Source records:
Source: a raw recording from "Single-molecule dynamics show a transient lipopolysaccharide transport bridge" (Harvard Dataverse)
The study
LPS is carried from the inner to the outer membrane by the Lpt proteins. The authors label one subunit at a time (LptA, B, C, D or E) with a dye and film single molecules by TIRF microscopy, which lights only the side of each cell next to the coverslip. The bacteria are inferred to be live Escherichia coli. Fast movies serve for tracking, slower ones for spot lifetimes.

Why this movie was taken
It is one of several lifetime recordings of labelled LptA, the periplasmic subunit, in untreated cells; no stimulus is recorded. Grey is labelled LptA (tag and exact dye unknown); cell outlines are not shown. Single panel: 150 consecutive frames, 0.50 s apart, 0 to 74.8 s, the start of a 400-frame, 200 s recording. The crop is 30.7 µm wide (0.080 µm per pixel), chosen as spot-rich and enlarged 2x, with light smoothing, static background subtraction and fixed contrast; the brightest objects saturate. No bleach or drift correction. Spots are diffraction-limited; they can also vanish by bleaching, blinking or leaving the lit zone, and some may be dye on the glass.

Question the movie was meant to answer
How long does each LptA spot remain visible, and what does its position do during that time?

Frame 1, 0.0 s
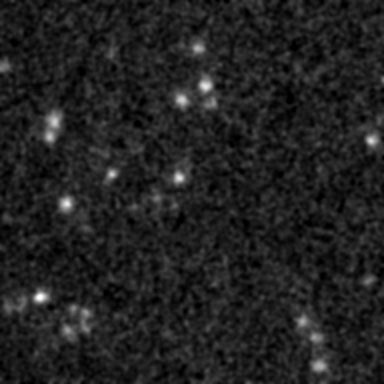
E. coli builds the outer leaflet of its outer membrane from LPS, which is made at the inner membrane and has to cross the watery periplasm. Other work shows that the ATP-driven LptB2FGC complex extracts LPS and pushes it along a protein bridge to LptD/E, which inserts it at the cell surface. LptA is the soluble middle of that bridge, docking to LptC on one side and LptD on the other. Because it holds on only by these contacts, how long a molecule stays in place could report how long a bridge lasts, and this untreated recording probes that.

At the start, well over a dozen labelled LptA spots are visible, several of them compact and round. A freely diffusing periplasmic protein should blur into haze during a typical exposure, so these molecules are probably held, perhaps in bridges, although one frame cannot show dwell time and some may be dye stuck to the glass. Fainter, irregular patches could be mobile, out-of-focus or partly bleached molecules. Some spots lie in small groups, such as a row of three spanning roughly 4 µm, which would fit within one or two cells, but without outlines that is a guess. The brightest may contain more than one LptA.

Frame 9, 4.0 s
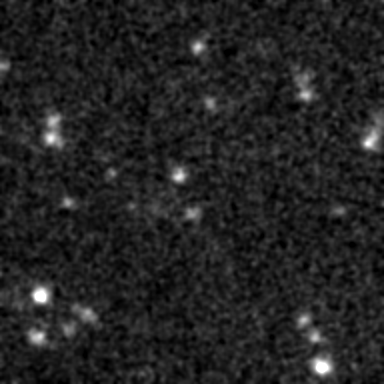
LptA is behaving as two populations: molecules held in place for seconds and molecules still roaming. The central spot, the row of three and several others keep their positions throughout the 4 s, as expected if LptA is docked in bridges, though dye on glass would look the same.

Elsewhere LptA is mobile. Just below the central spot, signal alternates between compact and hazy and shifts by 1 to 2 µm, probably one or a few molecules moving within a cell and pausing briefly. At the right-hand edge, a spot disappears by 1.5 s and returns by 3.5 s as a bright streak, so loss of a spot need not mean bleaching.

Two neighbouring upper spots vanish, one by 0.5 s and the other by 1.5 s; release and bleaching cannot be separated here. A new spot appears at lower left by 1.5 s and stays, consistent with capture. The lowest spot of the row brightens abruptly by 1.5 s and remains bright, perhaps because a second LptA arrived within the diffraction limit, or the dye changed state.

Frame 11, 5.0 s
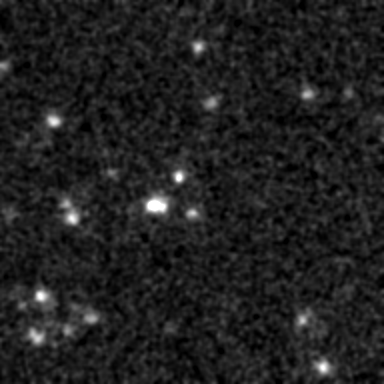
LptA molecules keep exchanging between held and unheld states. About 3 µm from the central spot, where only haze lay at 4.0 s, a compact bright spot appears by 4.5 s and is brighter and elongated by 5.0 s. Roaming LptA has probably been captured there, and the elongation suggests two or more molecules lying close together or one moving during the exposure; dye landing on the glass could look similar. Farther left, a faint spot brightens and then resolves into two about 1.3 µm apart, consistent with a second molecule arriving nearby.

Losses occur too. The middle spot of the row of three is gone by 4.5 s, and the lower of the upper-left pair is gone by 5.0 s while its partner stays. Such independent loss argues against a whole cell leaving the lit zone, but not against bleaching or blinking. The right-edge streak fades away, fitting a mobile molecule. The central spot holds its place, as expected for a longer-lived bridge or for fixed dye, while its lower neighbour, dim but compact since about 3.5 s, now keeps one position too.

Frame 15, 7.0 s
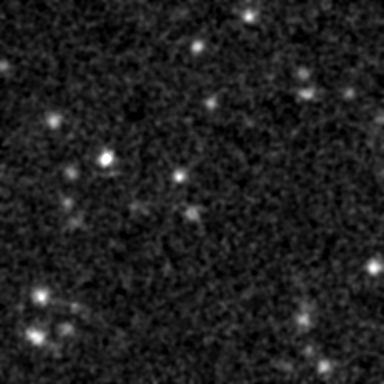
LptA is showing a wide range of residence times, with one bright stop ending within about a second while other molecules stay put. Beside the central spot, the bright pair or cluster that appeared at 4.5 s collapses to haze by 5.5 s and is only a faint smear afterwards. Haze left behind fits LptA letting go and roaming the same cell better than every dye bleaching, so the capture suggested earlier was brief, perhaps a weak or incomplete docking.

LptA also arrives elsewhere: a partner appears above the upper-right spot by 5.5 s and stays, and bright spots appear near the top by 6.0 s, left of centre by 6.5 s and at the right edge by 7.0 s. The left-of-centre one lies about 1.2 µm from a fainter spot, so it may be that molecule relocated or a newcomer.

At lower left, a held spot gains a broken tail at 6.0 to 6.5 s, then rounds up, probably as mobile LptA passes along the same cell. The central spot persists, so it has outlasted these exchanges.

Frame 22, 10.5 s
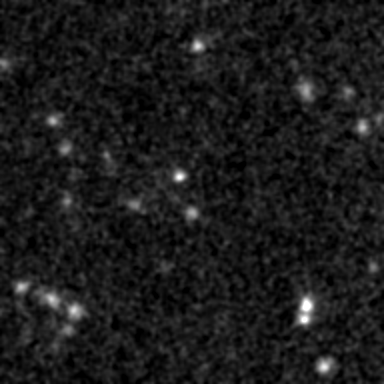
LptA keeps cycling between stops and roaming, often within a second. Left of centre, the bright stop is gone at 7.5 s, and at 8.0 s LptA shines about 1 µm away, almost on top of the fainter spot already there, and has faded by 9.0 s. One molecule may have let go and rebound nearby, though the resident dye could simply have brightened. Below the central spot, LptA stops briefly at 9.0 s and is only haze by 10.0 s. The central spot and its lower neighbour stay put.

At lower right, LptA is captured beside the top member of the original row, which has held since the start: signal builds from 8.0 s and resolves by 10.5 s into two bright spots about 1.1 µm apart, so at least two held LptA probably share one cell. In the lower-left group, the two brightest stops are lost or displaced, while others form a line nearly 5 µm long, perhaps along one or two cells.

The spot near the top is gone by 7.5 s, and the lower of the two upper-centre spots by 10.0 s, through release, bleaching or blinking; the upper one stays. The partner above the upper-right spot has lost its separate stop by 8.5 s.

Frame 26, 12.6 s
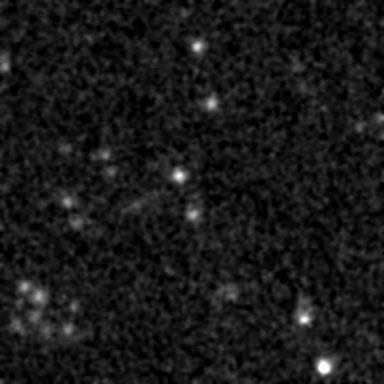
LptA again shows brief stops that dissolve into motion. Left of the central spot, a molecule docks faintly, sharpens and brightens to 12.0 s, then gives way by 12.6 s to a faint streak about 3.7 µm long. That is roughly one cell's length, so it has probably let go and swept along the periplasm during one exposure; bleaching beside another mobile molecule could look similar. Farther left, a bright stop seen at 11.0 and 11.5 s is haze by 12.0 s, and one just below the central spot lasts a single frame. Such short visits could be incomplete docking.

At upper centre, the lower spot lost at 10.0 s is back by 11.5 s within about 0.03 µm of its old position, and stays. So exact a return points to a blinking dye, or to recapture at one fixed site, rather than a search along the cell. At lower right, the pair's upper member is lost by 11.5 s while its older neighbour holds. The upper-left spot and the bright upper-right one are gone by 11.0 s or soon after, through release or bleaching.

The lower-left line has broken into faint spots spread over about 4.7 by 3.5 µm, too broad for one cell, so several cells probably lie there. The central spot persists.

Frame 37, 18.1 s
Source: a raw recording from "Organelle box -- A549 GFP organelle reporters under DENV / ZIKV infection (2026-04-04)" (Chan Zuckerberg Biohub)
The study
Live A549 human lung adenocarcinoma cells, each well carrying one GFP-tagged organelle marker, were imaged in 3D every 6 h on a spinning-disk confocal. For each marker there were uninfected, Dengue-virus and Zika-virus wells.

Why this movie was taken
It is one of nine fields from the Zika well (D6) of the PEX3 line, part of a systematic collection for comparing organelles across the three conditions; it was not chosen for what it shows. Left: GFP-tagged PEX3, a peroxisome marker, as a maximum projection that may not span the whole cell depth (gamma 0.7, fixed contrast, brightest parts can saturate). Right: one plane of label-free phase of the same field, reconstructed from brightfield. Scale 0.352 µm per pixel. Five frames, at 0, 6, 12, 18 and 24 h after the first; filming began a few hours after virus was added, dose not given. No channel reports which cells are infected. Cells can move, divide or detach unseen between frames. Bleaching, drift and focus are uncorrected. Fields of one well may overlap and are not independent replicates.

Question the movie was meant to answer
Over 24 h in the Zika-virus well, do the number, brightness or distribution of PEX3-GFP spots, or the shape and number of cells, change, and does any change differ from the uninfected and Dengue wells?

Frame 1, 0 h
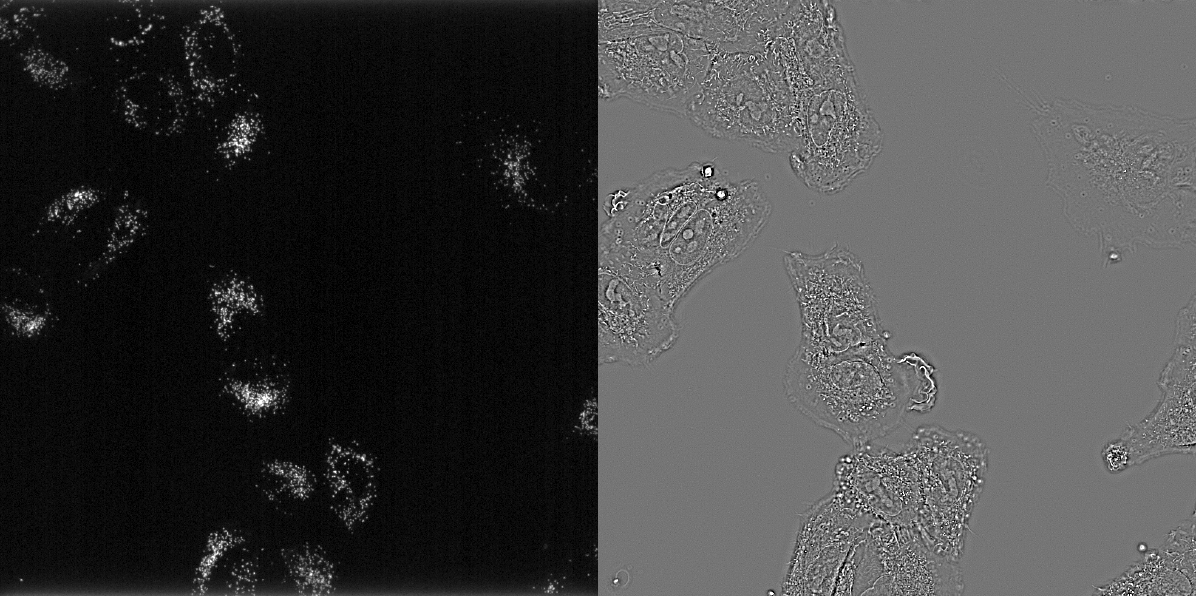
These A549 lung carcinoma cells carry GFP-tagged PEX3, a membrane protein that docks PEX19 and its cargo so that new membrane proteins can be inserted into peroxisomes. Peroxisomes shorten very-long-chain fatty acids, make ether-lipid precursors and handle hydrogen peroxide. They travel mainly along microtubules, multiply by growth and fission, and also carry MAVS, an adaptor for antiviral signalling. Zika replicates on remodelled ER membranes. In other work its capsid binds PEX19 and lowers peroxisome abundance, although the loss does not require that binding [PMC8874546]; in astrocytes PEX proteins were reduced 24 h after infection and more strongly at 48 h [PMC6678468]. The experiment asks whether any such loss or rearrangement appears over the next day.

A few hours after virus was added, the cells still have a mostly healthy form: flat, adherent islands on open substrate, with nuclei and nucleoli visible in several cells. The lower cell of the central pair pushes out a thin lamella that ends in a highly refractile, folded crescent, probably a membrane ruffle at its leading edge. The peroxisomes are abundant, discrete puncta that surround some nuclei and leave them dark, but gather in a dense cap on one side of others, probably near the microtubule-organizing centre. In the densest cap, overlapping spots cannot be counted separately. This variety probably reflects ordinary differences between cells; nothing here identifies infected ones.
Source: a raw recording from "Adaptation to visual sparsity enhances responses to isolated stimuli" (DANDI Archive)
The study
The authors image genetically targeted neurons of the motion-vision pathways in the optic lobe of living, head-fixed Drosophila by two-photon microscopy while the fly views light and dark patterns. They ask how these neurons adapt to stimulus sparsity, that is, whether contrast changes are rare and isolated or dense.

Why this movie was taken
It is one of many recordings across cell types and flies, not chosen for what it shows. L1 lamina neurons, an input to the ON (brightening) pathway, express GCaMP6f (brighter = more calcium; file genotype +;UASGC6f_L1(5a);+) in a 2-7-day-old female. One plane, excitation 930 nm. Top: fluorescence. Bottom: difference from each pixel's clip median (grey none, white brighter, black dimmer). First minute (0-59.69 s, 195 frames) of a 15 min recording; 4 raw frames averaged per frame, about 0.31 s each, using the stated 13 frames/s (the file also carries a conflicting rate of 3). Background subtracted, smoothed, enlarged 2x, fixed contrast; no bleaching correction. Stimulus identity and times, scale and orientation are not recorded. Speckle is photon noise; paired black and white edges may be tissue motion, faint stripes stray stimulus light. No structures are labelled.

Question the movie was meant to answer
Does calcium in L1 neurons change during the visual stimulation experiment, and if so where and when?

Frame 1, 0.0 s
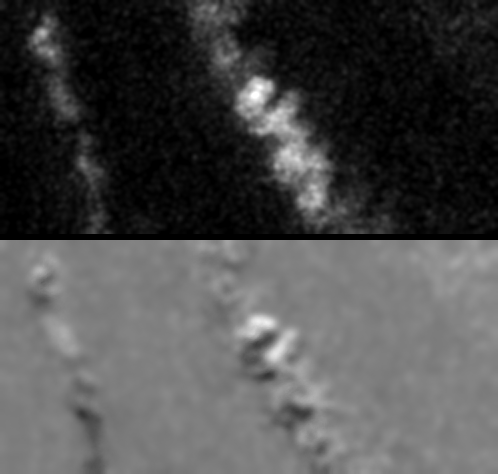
L1 neurons are first-order visual interneurons, one per column of the eye's map. From other work, photoreceptors R1-R6 release histamine onto them in the lamina, opening chloride channels, so brightening hyperpolarises L1 and darkening depolarises it. L1 axons run into the medulla and form terminals in layers M1 and M5. There they release glutamate onto ON-pathway cells such as Mi1 and Tm3, where glutamate-gated chloride channels, together with GABA receptors, restore the sign [PMC6845231]. Calcium at an L1 terminal should therefore fall with light and rise with dark, and GCaMP6f should follow with some lag. The recording can test whether that happens here, and in which columns.

The L1 arbors form two roughly parallel bands, one bright and knobby, the other thin and dim. These are probably the two medullary terminal layers, with the knobs as swellings of neighbouring columns, though nothing is labelled. Their resting fluorescence reflects indicator level and focus as well as calcium, so the brighter band need not be the more active. Relative to the clip median, the knobs show closely paired light and dark edges, which fits tissue sitting slightly displaced better than a calcium change. The paler middle and darker end of the thin band are equally ambiguous, so no response can yet be assigned.

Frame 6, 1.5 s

**Try it:**
Working from the entries above, return all lines that contain "uninfected".

**Solution for this task:**
Live A549 human lung adenocarcinoma cells, each well carrying one GFP-tagged organelle marker, were imaged in 3D every 6 h on a spinning-disk confocal. For each marker there were uninfected, Dengue-virus and Zika-virus wells.
Over 24 h in the Zika-virus well, do the number, brightness or distribution of PEX3-GFP spots, or the shape and number of cells, change, and does any change differ from the uninfected and Dengue wells?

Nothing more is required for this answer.